DATASET EXCERPTS:
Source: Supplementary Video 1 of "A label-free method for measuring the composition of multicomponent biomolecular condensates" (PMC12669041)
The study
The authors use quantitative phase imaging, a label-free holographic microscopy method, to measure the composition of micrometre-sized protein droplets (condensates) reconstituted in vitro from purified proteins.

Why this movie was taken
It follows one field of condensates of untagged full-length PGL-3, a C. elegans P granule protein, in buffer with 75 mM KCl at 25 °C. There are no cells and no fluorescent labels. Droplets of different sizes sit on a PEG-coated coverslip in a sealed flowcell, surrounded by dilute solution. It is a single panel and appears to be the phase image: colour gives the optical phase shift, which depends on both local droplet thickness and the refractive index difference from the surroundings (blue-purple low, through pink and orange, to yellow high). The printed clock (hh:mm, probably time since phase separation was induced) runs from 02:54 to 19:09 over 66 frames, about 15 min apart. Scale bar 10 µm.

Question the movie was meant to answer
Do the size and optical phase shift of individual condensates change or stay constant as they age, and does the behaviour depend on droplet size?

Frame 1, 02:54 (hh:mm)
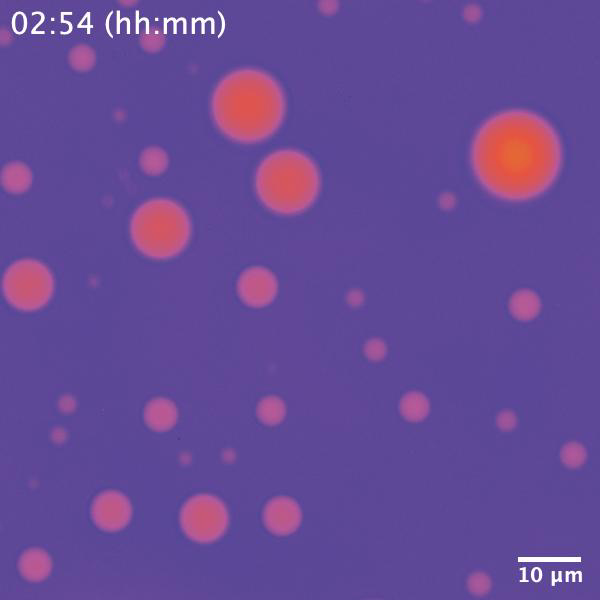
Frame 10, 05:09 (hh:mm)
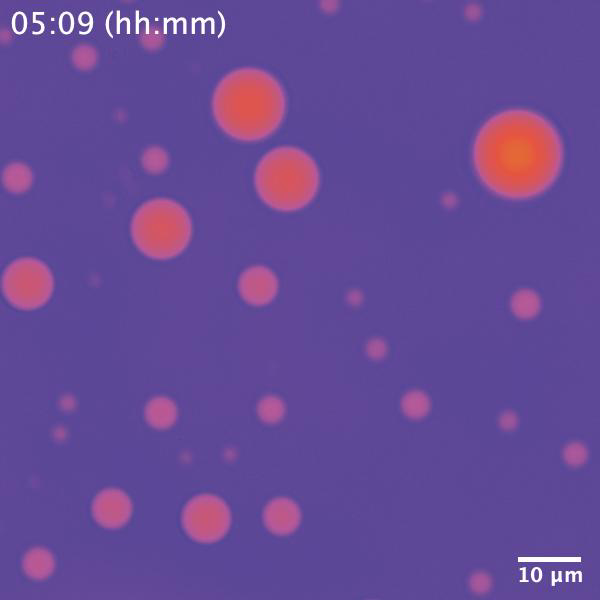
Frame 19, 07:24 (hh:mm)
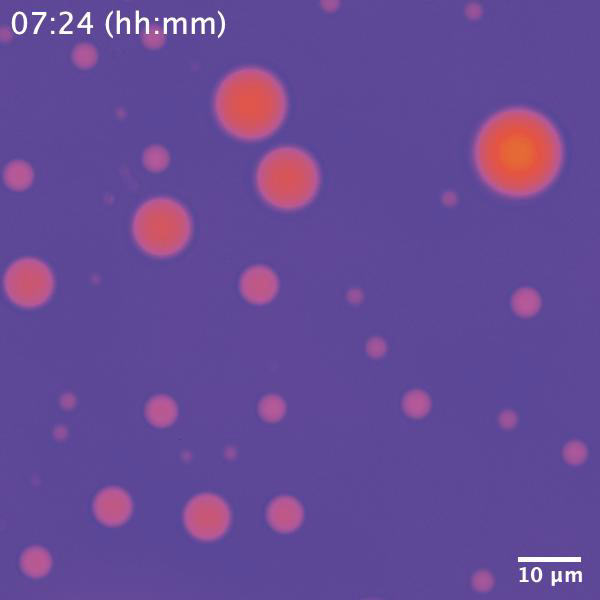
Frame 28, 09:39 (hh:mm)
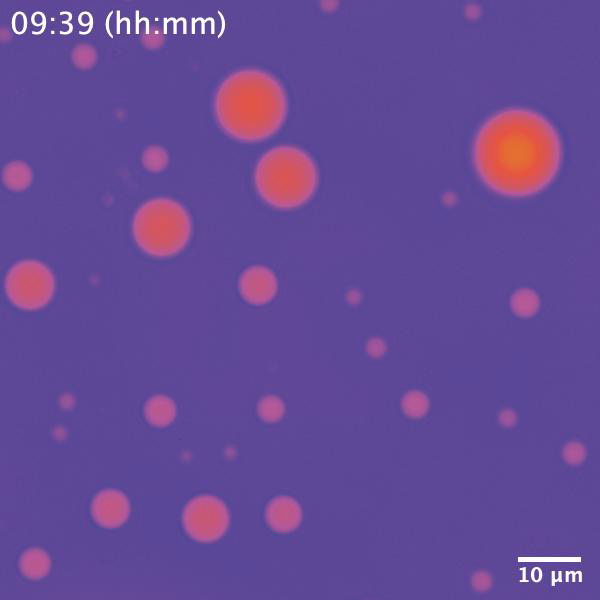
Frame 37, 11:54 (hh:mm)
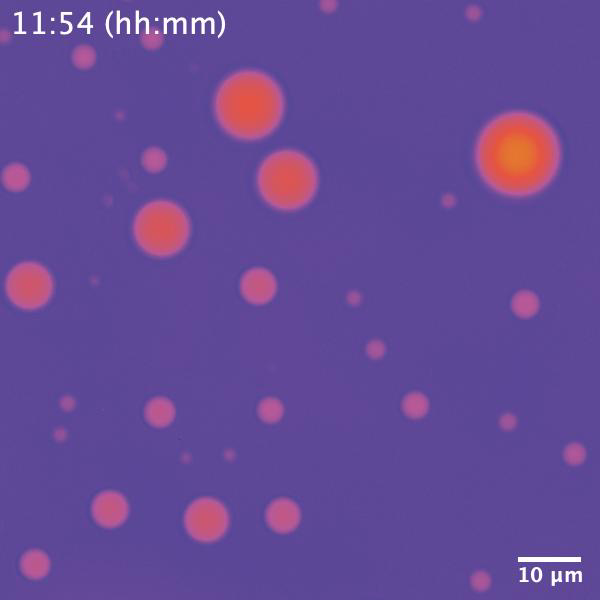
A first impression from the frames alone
Early protein loss scales roughly with surface area, like removal of the same thin shell from every droplet. My earlier estimates of summed-phase loss by 11:54 were about 5% at 14 µm, 15% at 5 µm and 30% near 3 µm. Multiplying lost fraction by diameter gives a nearly constant value, equal to a uniform shell of about 0.12 to 0.15 µm at every size. Diffusion-limited dissolution into a uniform bath would make the lost fraction scale with the inverse square of diameter, so small droplets should have lost far more. By inference, release across the interface may set the rate, rather than diffusion away or curvature-driven ripening. An edge bias that grows with time could mimic the same scaling.

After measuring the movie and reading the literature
Droplet protein loss is not one uniform shell
Small protein droplets lose a larger share of their protein than big ones, but the apparent "same thin shell from every droplet" at 12 hours is a passing midpoint: before about 9 hours small droplets lose far faster, and afterwards small ones slow down while the biggest speed up.

Limits first: this is one field with no replicate, no photobleaching, and the exponent depends on which small droplets are trusted. Transport mechanism is therefore untested.

Ageing PGL-3 droplets shrink, become denser and lose some protein. The first reader proposed that by 11:54 every droplet had lost the same thin shell, implying that crossing the interface sets the rate. The raw losses are right: 5.7% in the largest droplet, 17-18% near 5 µm and 25-30% near 3-4 µm, matching Fig. 3g.

The law behind them is not constant. In 18 complete droplets above 2 µm radius, loss to 08:39 falls as radius to the power -2.13 [1.91-2.5]; the cumulative exponent then slides to 1.35 at 11:39, 1.03 at 13:09 and 0.50 at 15:54. The equivalent shell is threefold thinner on large droplets at 08:39, equal near 13:09, thicker on them later. Slopes before and after 09:09 show why: all 5 largest droplets speed up (0.43 to 1.64% per hour), 4 of 5 intermediate ones do, and 0 of 15 with radius 1.2-2.8 µm do; these slow down. The inverse-radius look at 11:54 is a crossing point, not evidence for an interface step.

Measurements against this: including 25 droplets down to 1.2 µm lowers the early exponent to 1.47 [1.31-1.68], and there a shell fits as well as alternatives at 11:39. Small droplets are focus-sensitive, and the authors cite about 2-15 µm as the working range, but I set the cut after seeing the data. The slowing of small droplets also defeats my first idea of bulk expulsion added to unchanged dissolution.

Bias checks passed: for R>2 µm, margins of 3 to 14 pixels agree, sharpness is stable in the early window, and synthetic droplets return imposed exponents and no false loss.

The authors attribute net loss mainly to adsorption on uncoated chamber surfaces and speculate on ripening. Ripening alone should feed large droplets, yet summed phase in the field falls 4.4% by 08:39 and 9.1% by 11:39; it may contribute. Part of the late change may be optical.

The paper plots these curves and describes the size dependence. R versus R² exchange scaling is established theory (PMC11424094). What remains is the fitted exponent and the opposite late change in large and small droplets, visible in Fig. 3g but not described in what I read. Refitting its source data would test both.

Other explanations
Uniform-shell, interface-limited release (the reader's reading): about 12%. For: p is near 1.2-1.35 at 11:39 and about 1 at 13:09; a shell fits all sizes as well as the alternatives at 11:39. Against: early p about 2.1 for resolved droplets, 1.5 for all, shell threefold thinner on large ones at 08:39. An interface step with a changing driving force is not excluded.

Growing edge, mask or focus bias: about 7%. Against: margins 3-14 px agree for R>2 µm, no false loss in synthetic droplets, sharpness stable within a few percent in the early window. Focus does affect small droplets, so R<2 µm is uncertain.

Ostwald ripening (authors' speculation): plausible contributor, about 30%. For: right direction; small positive R^-3 term in early R>2 µm fits. Against as sole cause: field loses 4.4% of summed phase by 08:39 and 9.1% by 11:39, and no droplet clearly gains.

Adsorption to chamber walls (Supplementary Note 10): favoured source of net loss, about 50%. It does not fix a size law.

Neighbour screening: free-space capacitance model gives exponent 1.16 and follows early data less well than R^-2 (r 0.91 vs 0.97); residuals vs neighbour potential rho -0.39, p 0.10. Inconclusive; the field beyond the frame is unseen.

Late loss partly optical: about 25%. For: apparent rise after 16 h in movie and Fig. 3g. Against: an optical offset common to all sizes would not slow small droplets.

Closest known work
PMC12669041 (source, opened): nearest; same droplets, size-dependent loss plotted and described, exponent and its change over time not analysed.
PMC11424094 (passages opened): theory that interface-limited exchange time grows as R and diffusion-limited as R²; describes Folkmann 2021 and Lee 2021 as a conversion-limited framework. Same scaling argument, for exchange/FRAP rather than ageing loss.
PMC12291466 (passages opened): label-free holography of PopZ droplets whose growth does not fit Ostwald ripening; different protein, population growth not single-droplet loss.
PMC8758715 and PMC11759064 (seen in search only): not opened.
Left as new: only the fitted exponent and the opposite late change in large and small droplets.

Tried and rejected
Mask-threshold radius underestimates small droplets and gave early p 1.85 (R0>1.75 µm); replaced by radius from summed phase. Additive "bulk loss plus unchanged dissolution", my first explanation, rejected because small droplets slow down; the two-window estimate that small droplets stayed near 2.4 %/h is superseded by all-frame slopes. Neighbour screening inconclusive. Four droplets touching or close to the frame edge excluded (0-based 4, 11, 21, 22). Dropping the two largest, or using R 2-3.6 µm only, leaves early p at 2.03-2.17. Interface exchange by photobleaching and a refit of raw phase data could not be run here.

AIM OF THE EXERCISE: Copy out the records exactly. Do not include the pictures.

WRITTEN ANSWER:
Source: Supplementary Video 1 of "A label-free method for measuring the composition of multicomponent biomolecular condensates" (PMC12669041)
The study
The authors use quantitative phase imaging, a label-free holographic microscopy method, to measure the composition of micrometre-sized protein droplets (condensates) reconstituted in vitro from purified proteins.

Why this movie was taken
It follows one field of condensates of untagged full-length PGL-3, a C. elegans P granule protein, in buffer with 75 mM KCl at 25 °C. There are no cells and no fluorescent labels. Droplets of different sizes sit on a PEG-coated coverslip in a sealed flowcell, surrounded by dilute solution. It is a single panel and appears to be the phase image: colour gives the optical phase shift, which depends on both local droplet thickness and the refractive index difference from the surroundings (blue-purple low, through pink and orange, to yellow high). The printed clock (hh:mm, probably time since phase separation was induced) runs from 02:54 to 19:09 over 66 frames, about 15 min apart. Scale bar 10 µm.

Question the movie was meant to answer
Do the size and optical phase shift of individual condensates change or stay constant as they age, and does the behaviour depend on droplet size?

Frame 1, 02:54 (hh:mm)
Frame 10, 05:09 (hh:mm)
Frame 19, 07:24 (hh:mm)
Frame 28, 09:39 (hh:mm)
Frame 37, 11:54 (hh:mm)
A first impression from the frames alone
Early protein loss scales roughly with surface area, like removal of the same thin shell from every droplet. My earlier estimates of summed-phase loss by 11:54 were about 5% at 14 µm, 15% at 5 µm and 30% near 3 µm. Multiplying lost fraction by diameter gives a nearly constant value, equal to a uniform shell of about 0.12 to 0.15 µm at every size. Diffusion-limited dissolution into a uniform bath would make the lost fraction scale with the inverse square of diameter, so small droplets should have lost far more. By inference, release across the interface may set the rate, rather than diffusion away or curvature-driven ripening. An edge bias that grows with time could mimic the same scaling.

After measuring the movie and reading the literature
Droplet protein loss is not one uniform shell
Small protein droplets lose a larger share of their protein than big ones, but the apparent "same thin shell from every droplet" at 12 hours is a passing midpoint: before about 9 hours small droplets lose far faster, and afterwards small ones slow down while the biggest speed up.

Limits first: this is one field with no replicate, no photobleaching, and the exponent depends on which small droplets are trusted. Transport mechanism is therefore untested.

Ageing PGL-3 droplets shrink, become denser and lose some protein. The first reader proposed that by 11:54 every droplet had lost the same thin shell, implying that crossing the interface sets the rate. The raw losses are right: 5.7% in the largest droplet, 17-18% near 5 µm and 25-30% near 3-4 µm, matching Fig. 3g.

The law behind them is not constant. In 18 complete droplets above 2 µm radius, loss to 08:39 falls as radius to the power -2.13 [1.91-2.5]; the cumulative exponent then slides to 1.35 at 11:39, 1.03 at 13:09 and 0.50 at 15:54. The equivalent shell is threefold thinner on large droplets at 08:39, equal near 13:09, thicker on them later. Slopes before and after 09:09 show why: all 5 largest droplets speed up (0.43 to 1.64% per hour), 4 of 5 intermediate ones do, and 0 of 15 with radius 1.2-2.8 µm do; these slow down. The inverse-radius look at 11:54 is a crossing point, not evidence for an interface step.

Measurements against this: including 25 droplets down to 1.2 µm lowers the early exponent to 1.47 [1.31-1.68], and there a shell fits as well as alternatives at 11:39. Small droplets are focus-sensitive, and the authors cite about 2-15 µm as the working range, but I set the cut after seeing the data. The slowing of small droplets also defeats my first idea of bulk expulsion added to unchanged dissolution.

Bias checks passed: for R>2 µm, margins of 3 to 14 pixels agree, sharpness is stable in the early window, and synthetic droplets return imposed exponents and no false loss.

The authors attribute net loss mainly to adsorption on uncoated chamber surfaces and speculate on ripening. Ripening alone should feed large droplets, yet summed phase in the field falls 4.4% by 08:39 and 9.1% by 11:39; it may contribute. Part of the late change may be optical.

The paper plots these curves and describes the size dependence. R versus R² exchange scaling is established theory (PMC11424094). What remains is the fitted exponent and the opposite late change in large and small droplets, visible in Fig. 3g but not described in what I read. Refitting its source data would test both.

Other explanations
Uniform-shell, interface-limited release (the reader's reading): about 12%. For: p is near 1.2-1.35 at 11:39 and about 1 at 13:09; a shell fits all sizes as well as the alternatives at 11:39. Against: early p about 2.1 for resolved droplets, 1.5 for all, shell threefold thinner on large ones at 08:39. An interface step with a changing driving force is not excluded.

Growing edge, mask or focus bias: about 7%. Against: margins 3-14 px agree for R>2 µm, no false loss in synthetic droplets, sharpness stable within a few percent in the early window. Focus does affect small droplets, so R<2 µm is uncertain.

Ostwald ripening (authors' speculation): plausible contributor, about 30%. For: right direction; small positive R^-3 term in early R>2 µm fits. Against as sole cause: field loses 4.4% of summed phase by 08:39 and 9.1% by 11:39, and no droplet clearly gains.

Adsorption to chamber walls (Supplementary Note 10): favoured source of net loss, about 50%. It does not fix a size law.

Neighbour screening: free-space capacitance model gives exponent 1.16 and follows early data less well than R^-2 (r 0.91 vs 0.97); residuals vs neighbour potential rho -0.39, p 0.10. Inconclusive; the field beyond the frame is unseen.

Late loss partly optical: about 25%. For: apparent rise after 16 h in movie and Fig. 3g. Against: an optical offset common to all sizes would not slow small droplets.

Closest known work
PMC12669041 (source, opened): nearest; same droplets, size-dependent loss plotted and described, exponent and its change over time not analysed.
PMC11424094 (passages opened): theory that interface-limited exchange time grows as R and diffusion-limited as R²; describes Folkmann 2021 and Lee 2021 as a conversion-limited framework. Same scaling argument, for exchange/FRAP rather than ageing loss.
PMC12291466 (passages opened): label-free holography of PopZ droplets whose growth does not fit Ostwald ripening; different protein, population growth not single-droplet loss.
PMC8758715 and PMC11759064 (seen in search only): not opened.
Left as new: only the fitted exponent and the opposite late change in large and small droplets.

Tried and rejected
Mask-threshold radius underestimates small droplets and gave early p 1.85 (R0>1.75 µm); replaced by radius from summed phase. Additive "bulk loss plus unchanged dissolution", my first explanation, rejected because small droplets slow down; the two-window estimate that small droplets stayed near 2.4 %/h is superseded by all-frame slopes. Neighbour screening inconclusive. Four droplets touching or close to the frame edge excluded (0-based 4, 11, 21, 22). Dropping the two largest, or using R 2-3.6 µm only, leaves early p at 2.03-2.17. Interface exchange by photobleaching and a refit of raw phase data could not be run here.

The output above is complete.